The next breakthrough came with the iPhone. This breakthrough was not only about integrating computer and phone capabilities into a very small form factor but also about the multi-touch interaction method, which further lowered the interaction barrier, elevating the user base of smartphones (including tablets) by an order of magnitude compared to PCs.
Moreover, its App Store ecosystem directly became the software standard of the mobile internet era. In 2024, the global App Store ecosystem facilitated approximately $1.3 trillion in developer billings and sales.
Now, the problem with AI is that it has intelligence, strong software capabilities, but currently primarily operates and interacts through chat interfaces and non-AI-native devices like computers/phones. It lacks persistent memory of user identity and hardware specifically designed for intelligent interaction.

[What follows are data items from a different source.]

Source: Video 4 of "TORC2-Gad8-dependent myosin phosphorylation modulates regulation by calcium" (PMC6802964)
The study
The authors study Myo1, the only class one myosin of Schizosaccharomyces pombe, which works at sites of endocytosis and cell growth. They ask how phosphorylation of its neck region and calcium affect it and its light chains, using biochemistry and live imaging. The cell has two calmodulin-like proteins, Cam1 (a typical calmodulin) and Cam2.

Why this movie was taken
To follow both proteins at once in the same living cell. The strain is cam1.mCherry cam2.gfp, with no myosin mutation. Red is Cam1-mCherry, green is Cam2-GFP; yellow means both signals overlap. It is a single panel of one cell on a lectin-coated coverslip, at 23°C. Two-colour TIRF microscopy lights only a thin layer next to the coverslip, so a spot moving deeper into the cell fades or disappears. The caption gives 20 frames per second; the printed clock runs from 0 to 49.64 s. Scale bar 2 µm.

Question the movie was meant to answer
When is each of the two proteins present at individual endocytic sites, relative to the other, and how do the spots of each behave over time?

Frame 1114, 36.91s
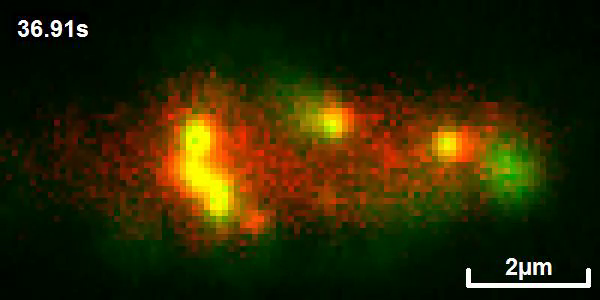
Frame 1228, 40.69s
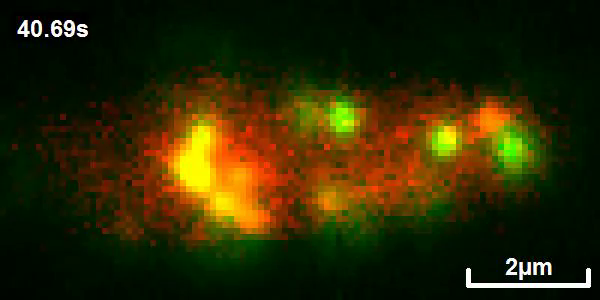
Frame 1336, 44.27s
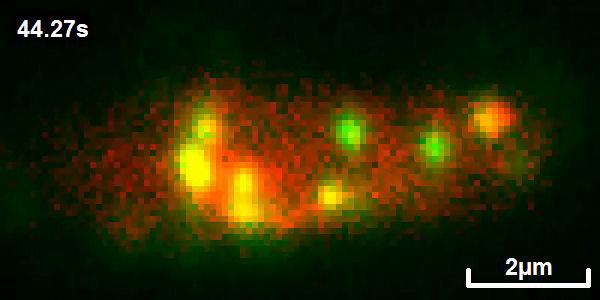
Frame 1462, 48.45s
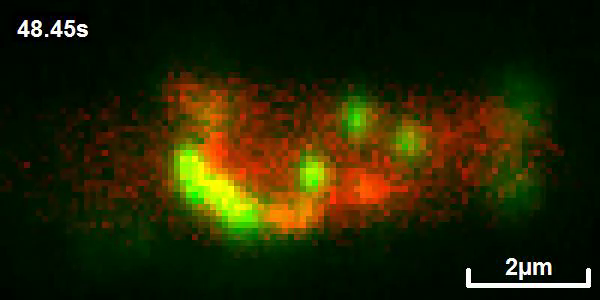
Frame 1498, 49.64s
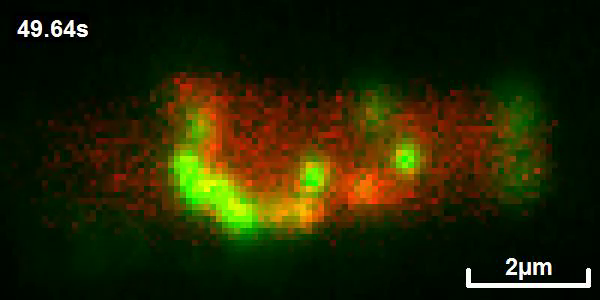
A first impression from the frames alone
Cam2 stays on a patch for seconds after Cam1 is largely gone, first nearly at rest and then mobile. Seen: both patches lose most of their Cam1 by about 41 s, yet compact Cam2 spots remain for another 8 s or so. The one beside the former third site stays within about 0.25 µm for over 3.5 s before fading late; the far-end-side one wanders, dims, and brightens again by 48.8 to 49.6 s. Known from other work: Myo1 stays at the membrane while the actin patch moves in. Inference: Cam2 has a second binding partner on the coat, actin network or vesicle, and Cam1 loss is a separate step before departure rather than a result of it. If Cam2 outlasts patch actin, it could mark a later vesicle or endosome stage.

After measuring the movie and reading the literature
Cam2 outlasts Cam1 on departing endocytic patches
At two of five measurable endocytic sites in one fission yeast cell, the calmodulin Cam1 falls below a fifth of its level while the related protein Cam2 stays on the same spot for about 6 more seconds as the spot shifts or wanders, which the authors already report as Cam2 riding on the new vesicle.

When a fission yeast cell internalizes a patch of membrane, Myo1 and its calmodulin Cam1 arrive first and Cam2 follows. The first reader noticed two patches that keep Cam2 for seconds after Cam1 has gone. What Cam2 is bound to cannot be tested here: the movie has no Myo1, actin or vesicle marker, and no other two-colour movie exists.

The observation holds for those two patches, out of five that could be measured in this one cell. In A, Cam1 passes half of its plateau at 40.6 s and from 43 to 48 s is no brighter than empty cytoplasm (11.7 against 10.4), while Cam2 keeps about 80% of its peak until about 48.5 s. In B, Cam1 passes half at 39.8 s but lingers at about a fifth until 48 s; Cam2 keeps about 70%, dips, and brightens again. Both tracks are continuous. Bleaching and defocus do not explain the loss, because another patch turns brightly red meanwhile. The red plateau is clipped, so the fractions are approximate.

The motion needs correction. A jumps 0.26 um at 41.5-42.5 s and only then sits still; B drifts from 41.2 s and wanders 0.7 um. In three patches (A, B, E) movement follows Cam1 half-loss by 0.7-1.4 s. In the other two (S3, C) it does not follow, and in C both colours vanish together. So Cam1 loss is not shown to be completed before departure. A comparison of moving spots in the Cam2 movie and the Myo1 movie also failed to separate the two proteins: 6 of 43 tracks against 3 of 23, with known tracking faults.

The paper already reports the result. The caption of this movie says Cam1 leaves before scission and Cam2 stays on the internalized endosome. Figure 6 shows Cam2 moving in with Sla2, and Cam2 foci in cells without Myo1. Figure 7B averages 65 events. An independent group found Cam2 on puncta away from actin patches when it cannot bind Myo1 (PMC4527290).

What is left concerns measurement. The paper times scission from a fixed 5x5-pixel region and attributes the drop to the vesicle leaving the lit layer. In A and B a fixed region loses half its Cam2 at 42.6 and 43.8 s, but the tracked spots stay bright about six seconds longer. Whether that matters for the 65 published events is unknown. I judge ordinary vesicle release with Cam2 attached about 85% likely for these two patches.

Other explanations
1. Late spots are different patches: about 3%. Against: unbroken tracks in A and B; largest step about 0.26 um.
2. Red bleaching, defocus or clipping: about 3%. Against: other patches are bright red at the same time; cytoplasmic red falls about 18%; late values are unclipped. For: red loss fractions are approximate because the plateau is clipped.
3. Cam2 stays on membrane Myo1 that has lost Cam1 (light-chain swap): about 9%. For: A is nearly still for about 6 s after its step; Cam2 binds Myo1 in vitro; PMC4527290 finds Cam2 off patches when IQ2 is lost; some Video 2 Myo1 tracks also appeared to shift. Against: the authors describe Myo1 as immobile; B wanders 0.7 um; Cam2 foci exist without Myo1. Test needed: Myo1 with Cam2 in two colours; cannot be run.
4. A later vesicle or endosome stage without actin: untested. PMC4527290 gives about 7 s assembly and 9 s disassembly for fimbrin patches, so 6-8 s of persistence is within ordinary actin-patch time.
5. B brightening at 48.8 s as new recruitment: disfavoured, since it is on the continuous track without new red; change of depth is simpler (inference).

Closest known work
Nearest: PMC6802964 (source, opened): same result, same interpretation. Left as new: only that in 2 patches the fixed-region drop precedes the tracked fading by about 6 s.
PMC4527290 (opened): wild-type Myo1 stays on the membrane as the fimbrin patch internalizes; Cam2-mCherry colocalizes with Myo1 in 100% of wild-type patches (which sits uneasily with a Myo1-independent Cam2 pool), but without IQ2 binding Cam2 goes to mobile and stationary puncta distinct from actin patches. No Cam1/Cam2 timing.
PMC6908435 (opened): tracks patches, infers scission from irregular displacement; no Cam1 or Cam2 in passages read.
PMC6977972 (opened): single-molecule turnover in patches; no Cam2 in passages returned.
PMC9303947 (opened): calcium dissociates Cam1 from Myo1; no Cam2 timing in passages read.
PMC3828377 (opened): uses Cam2 as a proxy for Myo1.

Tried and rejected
Automatic linking over Videos 2, 3, 4: picks up the clock and scale bar as immobile tracks, merges neighbours, and the Video 2 output was cut off; its long-lived moved tracks occur at about the same rate for Cam2 (6/43) and Myo1 (3/23), so my earlier statement that Video 3 repeats the finding and Video 2 lacks it is withdrawn. D2 unusable (track jumps to a neighbour). A after 49.2 s jumps toward B, discarded. Sammons et al. 2011 was not found in the open collection.

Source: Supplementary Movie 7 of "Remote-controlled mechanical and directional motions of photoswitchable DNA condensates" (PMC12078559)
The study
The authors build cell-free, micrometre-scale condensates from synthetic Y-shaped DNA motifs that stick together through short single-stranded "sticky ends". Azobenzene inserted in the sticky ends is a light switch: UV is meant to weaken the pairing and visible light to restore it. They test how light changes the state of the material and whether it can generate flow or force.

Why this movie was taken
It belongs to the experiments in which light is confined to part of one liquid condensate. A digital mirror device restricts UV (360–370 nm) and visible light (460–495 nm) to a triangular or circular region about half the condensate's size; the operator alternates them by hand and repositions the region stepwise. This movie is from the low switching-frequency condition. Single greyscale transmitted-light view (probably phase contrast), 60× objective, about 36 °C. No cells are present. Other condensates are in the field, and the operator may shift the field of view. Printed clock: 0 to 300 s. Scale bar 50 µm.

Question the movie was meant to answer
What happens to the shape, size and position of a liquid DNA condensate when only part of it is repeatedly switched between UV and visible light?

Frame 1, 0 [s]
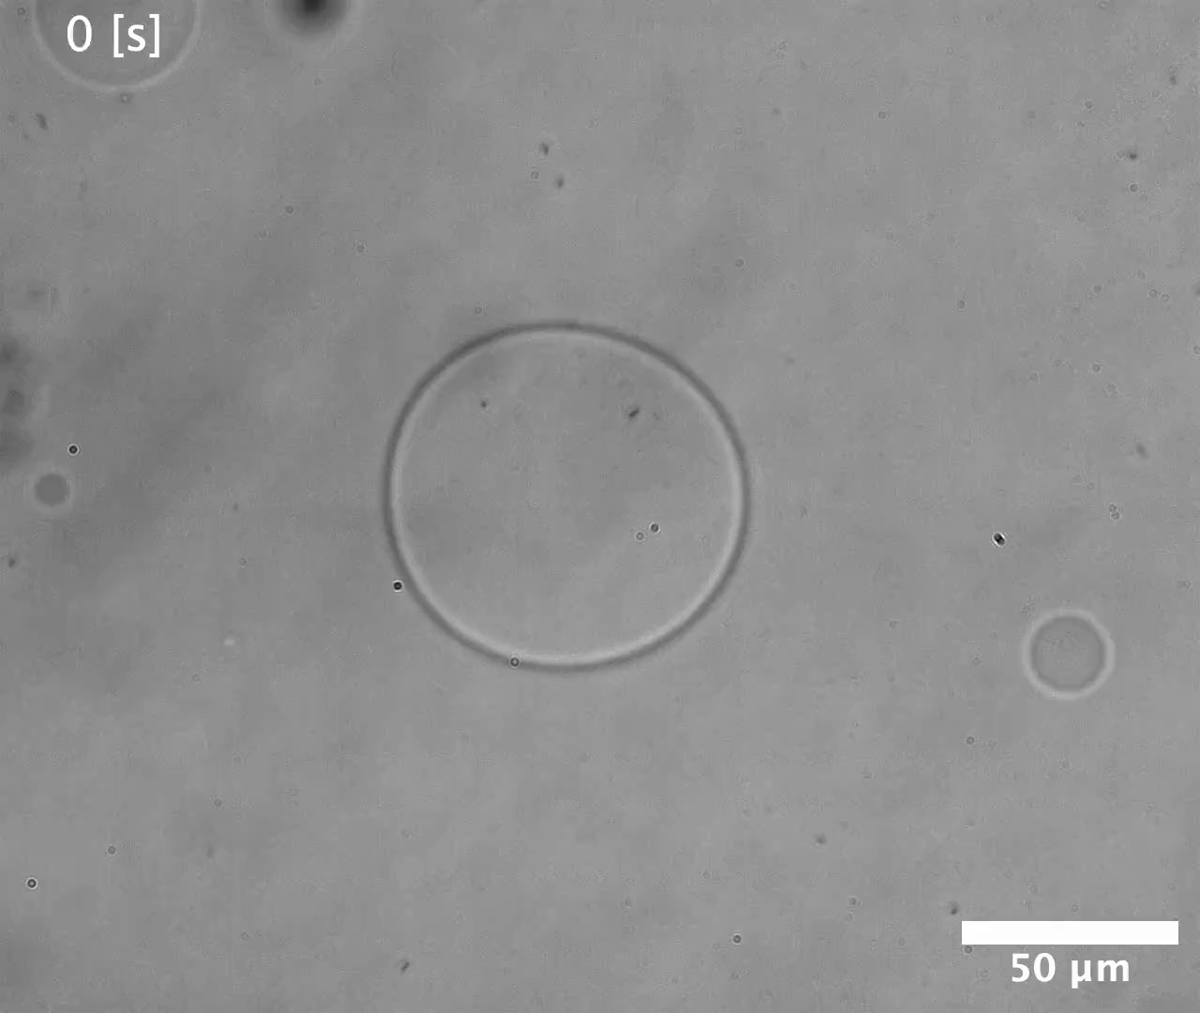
The large DNA droplet at the centre is at rest, with its network intact and its surface tension unopposed. It is built from Y-shaped motifs, each with three arms ending in sticky ends that pair weakly with neighbours. Near 36 °C these bonds should break and re-form continually, so the motifs stay together as a dense phase yet can flow past one another. The smooth, closed, nearly circular outline, about 80 µm across and very slightly wider than tall, fits a relaxed liquid, whereas a gel would probably keep an irregular shape. The interior is even, with no visible cavities or second phase, and the boundary appears because DNA-rich and dilute phases differ in refractive index. Smaller round condensates nearby, including one about 18 µm wide, serve as unilluminated comparisons.

In azobenzene chemistry generally, UV drives trans to cis, which disrupts base pairing, and visible light reverses it. Switching only part of this droplet should create a local difference in cohesion, and so in viscosity, surface tension and perhaps motif solubility. The test is whether that imbalance merely dissolves or deforms the lit side, or drives flow that moves the whole droplet. No response to light is visible yet, and a single frame cannot show whether illumination has begun.

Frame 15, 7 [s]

A preliminary industry consensus is that the next stage requires intelligent agent systems that can naturally interact with people and the real world. These systems need to anticipate needs, reduce cognitive load, and operate like collaborative partners rather than waiting for commands like traditional software.
Currently, at the software level, AI has already spawned super-startups like OpenAI and Anthropic with valuations approaching a trillion dollars. Once AI-native hardware further develops, its impact on the tech industry is likely to be on the scale of the iPhone.
However, for "proactive" AI-native hardware to mature is a complex engineering task. For instance, Hark needs to build this entire system across layers like models, AI hardware, interaction, and memory.
First, their models will possess agent capabilities, multimodal capabilities, and memory capabilities, able to remember who the user is, what they've said, and work across products and services the user already uses.
They will design AI-native hardware, integrated with Hark's foundational models. And judging from their recruitment for real-time voice infrastructure positions, their interaction interface is likely to start with voice.
Developing "Proactive" AI: Chinese Startups Hold an Advantage
Current AI, whether ChatBots or Agents, are temporarily just tools because they are trapped on screens. Only when people need them do they issue commands and get results.
Compared to these "passive" AIs, why is "proactive" AI important? Because it transforms AI from a tool into a collaborator. AI can, to a certain extent, independently think for people, act for people, and accomplish tasks.
Building a "proactive" AI system requires an AI-native hardware that combines software and hardware. It needs to possess perception, memory, intelligence, new and lower-barrier interaction methods, and needs to be always by the user's side (always on).
During the previous exploration period for AI hardware (e.g., smart speakers, etc.), it had perception but could only store, intelligence was insufficient, and interaction was rigid.
In the current new AI boom period, perception capabilities have further improved, AI memory and intelligence have made huge leaps, interaction is still being explored, but the exploration path has become initially clear.
True "proactive" AI has already taken a big step forward.
And for "proactive" AI to mature further, it's not a race for single-point breakthroughs. It requires the joint development and progress of foundational models, agent operating systems, personalized memory, and hardware terminals. The competition in AI-native hardware is a comprehensive one.
In innovating and exploring this field, Chinese startups have a greater chance of success. They possess three unique advantages: first, the manufacturing ecosystem advantage, with places like Shenzhen having the world's most complete supply chain foundation; second, the market scale advantage, as China is both the largest manufacturing country and the largest application market; third, the policy support advantage, with the country listing AI as a strategic priority, providing certainty for long-term investment.